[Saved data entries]
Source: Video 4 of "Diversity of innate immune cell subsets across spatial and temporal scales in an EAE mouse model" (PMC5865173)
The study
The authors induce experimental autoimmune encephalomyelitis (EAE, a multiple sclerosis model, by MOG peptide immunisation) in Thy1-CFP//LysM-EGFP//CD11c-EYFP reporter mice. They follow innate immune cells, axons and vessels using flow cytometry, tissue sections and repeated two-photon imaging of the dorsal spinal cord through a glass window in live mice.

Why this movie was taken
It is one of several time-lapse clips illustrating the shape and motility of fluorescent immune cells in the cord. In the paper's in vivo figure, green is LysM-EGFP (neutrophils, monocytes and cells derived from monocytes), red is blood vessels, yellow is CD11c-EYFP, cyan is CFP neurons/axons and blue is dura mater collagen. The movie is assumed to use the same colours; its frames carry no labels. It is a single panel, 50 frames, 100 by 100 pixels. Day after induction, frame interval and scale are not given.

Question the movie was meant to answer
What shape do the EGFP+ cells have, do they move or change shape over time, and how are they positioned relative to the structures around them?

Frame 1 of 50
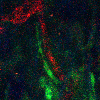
This is the dorsal spinal cord of a living mouse with EAE, in which T cells primed against myelin normally reactivate in the cord and its coverings and recruit innate cells from blood. In EAE generally, neutrophils and monocytes leave through inflamed venules, enter the perivascular space and may cross the glia limitans into the tissue, where monocytes become macrophages or dendritic-like cells. LysM-EGFP marks this myeloid group without separating its members, so shape and motility offer extra clues: patrolling or infiltrating cells should travel, while settled macrophages may stay put and move only their processes.

Here a wide vessel, possibly a venule, lies near a capillary-calibre vessel. Alongside the thin one, but separated from it by a narrow gap, an EGFP+ cell, or several end to end, stretches into a slender strand that follows the vessel's course. That suggests a cell outside the lumen, perhaps guided by the perivascular space or by parallel axon tracts. A stouter EGFP+ body sits near the strand's lower end, another elongated cell lies farther from the vessel, and diffuse EGFP signal probably comes from cells out of focus. CFP axons and CD11c-EYFP are not clearly resolved. One frame cannot show whether any cell is migrating.

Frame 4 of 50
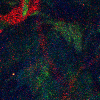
The EGFP+ strand beside the thin vessel holds its place and course through frame 3, dimming without visibly crawling or retracting. That fits a settled or slowly moving cell lying along the vessel, although a few frames of unknown spacing cannot exclude slow migration. The thin vessel becomes clearer and appears to branch from the wide one, so the two are probably one connected vascular bed rather than merely neighbours.

At frame 4 the strand and thin vessel fade together while other myeloid cells appear; this abrupt, shared change, with a small sideways shift, points to a different tissue depth, not cells leaving or arriving. A broad curved profile sharpens where faint signal already existed, supporting the out-of-focus reading, and a short arc at the vessel junction runs faintly into it. A newly seen elongated EGFP+ cell, separate from that arc, lies across the wide vessel. Its oblique path suggests a position on or over the wall, but an intraluminal cell remains possible. Mixed signal could be overlap or CD11c-EYFP.

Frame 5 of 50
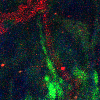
The EGFP+ strand beside the thin vessel reappears on much the same course, still separated from the vessel by a narrow gap. A cell that had crawled off would be unlikely to return to the same track, so this strengthens the depth-change reading of frame 4 and a settled or slow cell lying along the vessel. The curved profile blurs and the cell across the wide vessel disappears as the strand returns. That mostly fits refocusing, though the crossing cell could also have been carried off in blood.

The strand now leads down to a bright, stout EGFP+ mass with a small rounded body beside it, and further EGFP+ cells lie across the vessel. The strand could be a long process of that mass or a separate cell touching it. The group is probably several myeloid cells gathered near the vessel, as in EAE perivascular infiltrates, but the depth shift prevents calling the extra signal recruitment.

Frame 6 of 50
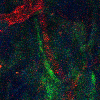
The EGFP+ strand keeps its length and its narrow gap from the thin vessel, even though vessels, strand and the distant elongated cell all shift sideways together. A shared shift means that the cord or the whole animal moved, perhaps with breathing or pulse, not that cells crawled. A cell that stays in register with the vessel is behaving like a settled or slow perivascular cell, though spacing between frames is unknown.

The stout EGFP+ mass dims sharply, and its small rounded neighbour and the cell lying across the vessel largely fade, while the wide vessel sharpens. This mostly fits another slight change of depth, so the mass and strand probably lie at different levels; fast departure of the small rounded cell cannot be excluded. With the mass dimmer, the strand's lower part can be seen angling past it and continuing along the vessel. My earlier suggestion that the strand is a process of the mass now looks less likely than a separate cell passing over or beside it.

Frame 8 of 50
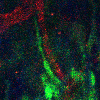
The EGFP+ cells hold their positions around the thin vessel, and signal that faded at frame 6 returns in place. The stout mass brightens again on the same spot, with a fainter lobe beside it that is probably the small rounded neighbour. An irregular EGFP+ cell or pair across the vessel, faint at frame 7, becomes distinct at frame 8. Because the wide vessel dims at the same time, a depth change explains this better than recruitment, and rapid departure of these cells at frame 6 now looks less likely.

The strand's shape is also clearer: a thin upper thread abruptly meets a thicker lower segment. This could be one myeloid cell with a slender process, or two cells end to end. A dim gap separates the lower segment from a short arm of the mass, supporting separate cells. Their different shapes suggest a mixed perivascular group, but EGFP cannot identify the subsets, and no crawling is evident.

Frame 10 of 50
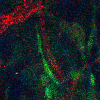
The EGFP+ cells again stay where they are, and repeated depth shifts are now revealing how they are layered. The stout mass fades and narrows over frames 9 and 10, and the irregular cell near the vessel blurs. The wide vessel is dim too at frame 9, then sharpens at frame 10 as the broad curved profile strengthens. A similar trade-off between mass and wide vessel occurred at frame 6, so the mass and irregular cell may lie at a different level from the wide vessel, although frame 9 breaks the pattern; emigration or death need not be invoked.

The strand keeps its course and its gap from the thin vessel. Its upper tip fades, but the lower end does not advance, so this is not convincing retraction or crawling. The abrupt step in thickness seen at frame 8 has softened into a more even taper, which weakens the case for two cells end to end and makes one elongated cell more plausible. A vessel segment also shows more clearly beside the irregular cell, suggesting that this cell, too, is perivascular, although overlap in depth remains possible.

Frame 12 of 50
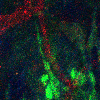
The EGFP+ myeloid cells still form a stable cluster around the thin vessel. At frame 12 the stout mass and its rounded neighbour return brightly where they were seen before, while the wide vessel dims. This third swing between the same two levels supports a depth shift rather than new recruitment, and suggests that these cells persist while out of view.

This level shows more of the cluster. A broader, dimmer EGFP+ body fills the space between mass and strand, so at least three cells or lobes may be packed together. The strand's lower part, smooth and thick at frame 11, now looks knobbly and runs into that body. The one-cell reading from frame 10 is therefore less secure, and contact with the mass is possible again.

The irregular cell resolves into a compact bright part and a dimmer part overlapping the vessel, probably two perivascular cells. The distant cell gains a faint lower tail, more likely brought into focus than extended. No cell clearly crawls.

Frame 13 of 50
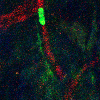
A myeloid cell has probably just entered the thin vessel from the blood: a very bright, smooth EGFP+ rod now fills the vessel's width just below its junction with the wide vessel. It follows the vessel's slight bend, and blood label continues above and below but is largely missing within it, as expected of a leukocyte squeezed into a narrow lumen and displacing plasma. The thin vessel was visible in earlier frames without this cell, so arrival by flow fits better than refocusing, though depth also changed here. A faint waist allows for two cells in file, and movement during the scan could exaggerate the length. Whether it is lodged, crawling or passing through cannot yet be judged.

Outside the lumen, the strand's upper thread keeps its place and its gap from the vessel. The mass and irregular cells fade as another vessel sharpens beneath the irregular pair, consistent with the repeated depth swing and with their perivascular position.

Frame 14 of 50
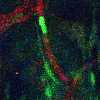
The rod-shaped EGFP+ cell is moving along the thin vessel, away from the junction, so it is not firmly lodged. It has advanced a little under half its own length, while the vessels and the distant myeloid cell barely shift, so cord motion cannot explain the displacement. Blood label has refilled the lumen behind it, which strengthens the intraluminal reading. Its length is nearly unchanged and its leading half looks narrower, as if the cell is deforming to fit the lumen. Such a short step suggests slow passage, either pushed by blood against wall friction or crawling on endothelium; the unknown frame interval prevents choosing. Two cells in file remain possible, as do two similar cells caught one after the other.

A weaker EGFP+ streak, absent one frame earlier, now lies along the wide vessel and is probably another blood leukocyte, although an overlapping cell is not excluded. Outside the vessels, the strand's lower segment and the distant cell brighten in place while the upper thread fades, again fitting a depth change rather than migration.

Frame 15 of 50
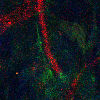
The rod-shaped EGFP+ cell has cleared the stretch of thin vessel where it sat, so it was a passing blood leukocyte held up only briefly. Blood label now fills the vessel without a break through that site and up to the wide vessel. Because the lumen is sharply in view, refocusing cannot explain the loss. A weaker, rounder EGFP+ body now lies at the vessel's far visible end, where none was seen before, and label stops against it. It is probably the same cell, dimmer because it is leaving the focal plane, although a second leukocyte is possible. If it is the same cell, it travelled almost three of its own lengths after a step of under half a length, which favours a slow squeeze followed by release into flow over steady crawling.

If it travelled with the flow, blood runs away from the junction here, which weakens my reading of the wide vessel as a draining venule. The EGFP+ streak in the wide vessel is also gone, as expected of a cell in blood.

Outside the lumen, the strand's upper thread reappears on its old course with a small knob, while its lower segment, the mass and the distant cell blur: depth change again, not migration.

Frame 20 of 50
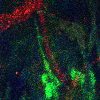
The EGFP+ myeloid group stays in its perivascular territory, and none of its members shows net migration. The passing leukocyte probably does move on: at frame 16 the faint EGFP+ body at the thin vessel's far end lies slightly farther along the vessel's line, and by frame 17 it is gone. That supports exit downstream, although a depth change at frame 17 also dims the vessel and no second rod follows.

The strand regains its whole length on its old course by frame 17, as the thin vessel fades. The distant cell and the irregular pair return in their known places, and at frame 20 the stout mass and its rounded neighbour brighten abruptly. This order fits a change of depth, although slowed perfusion could also dim the thin vessel. A small patch of mixed signal also appears across the thin vessel's origin from frame 18.

At frame 20 the strand runs without a clear break from its thread into the thicker segment, then on to a pointed end beside the vessel. This supports one elongated cell, with the mass and rounded body packed against it and a dark gap partly between them, though optical overlap could mimic contact. The wide vessel is now bright together with the mass, so my earlier suggestion that they occupy separate levels was too firm.

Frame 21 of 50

* [TASK REQUIREMENTS] Exactly as written, repeat each line from the beginning of the data above to the line containing "Why this movie was taken", inclusive.

* [SOLUTION TO THIS TASK]
Source: Video 4 of "Diversity of innate immune cell subsets across spatial and temporal scales in an EAE mouse model" (PMC5865173)
The study
The authors induce experimental autoimmune encephalomyelitis (EAE, a multiple sclerosis model, by MOG peptide immunisation) in Thy1-CFP//LysM-EGFP//CD11c-EYFP reporter mice. They follow innate immune cells, axons and vessels using flow cytometry, tissue sections and repeated two-photon imaging of the dorsal spinal cord through a glass window in live mice.

Why this movie was taken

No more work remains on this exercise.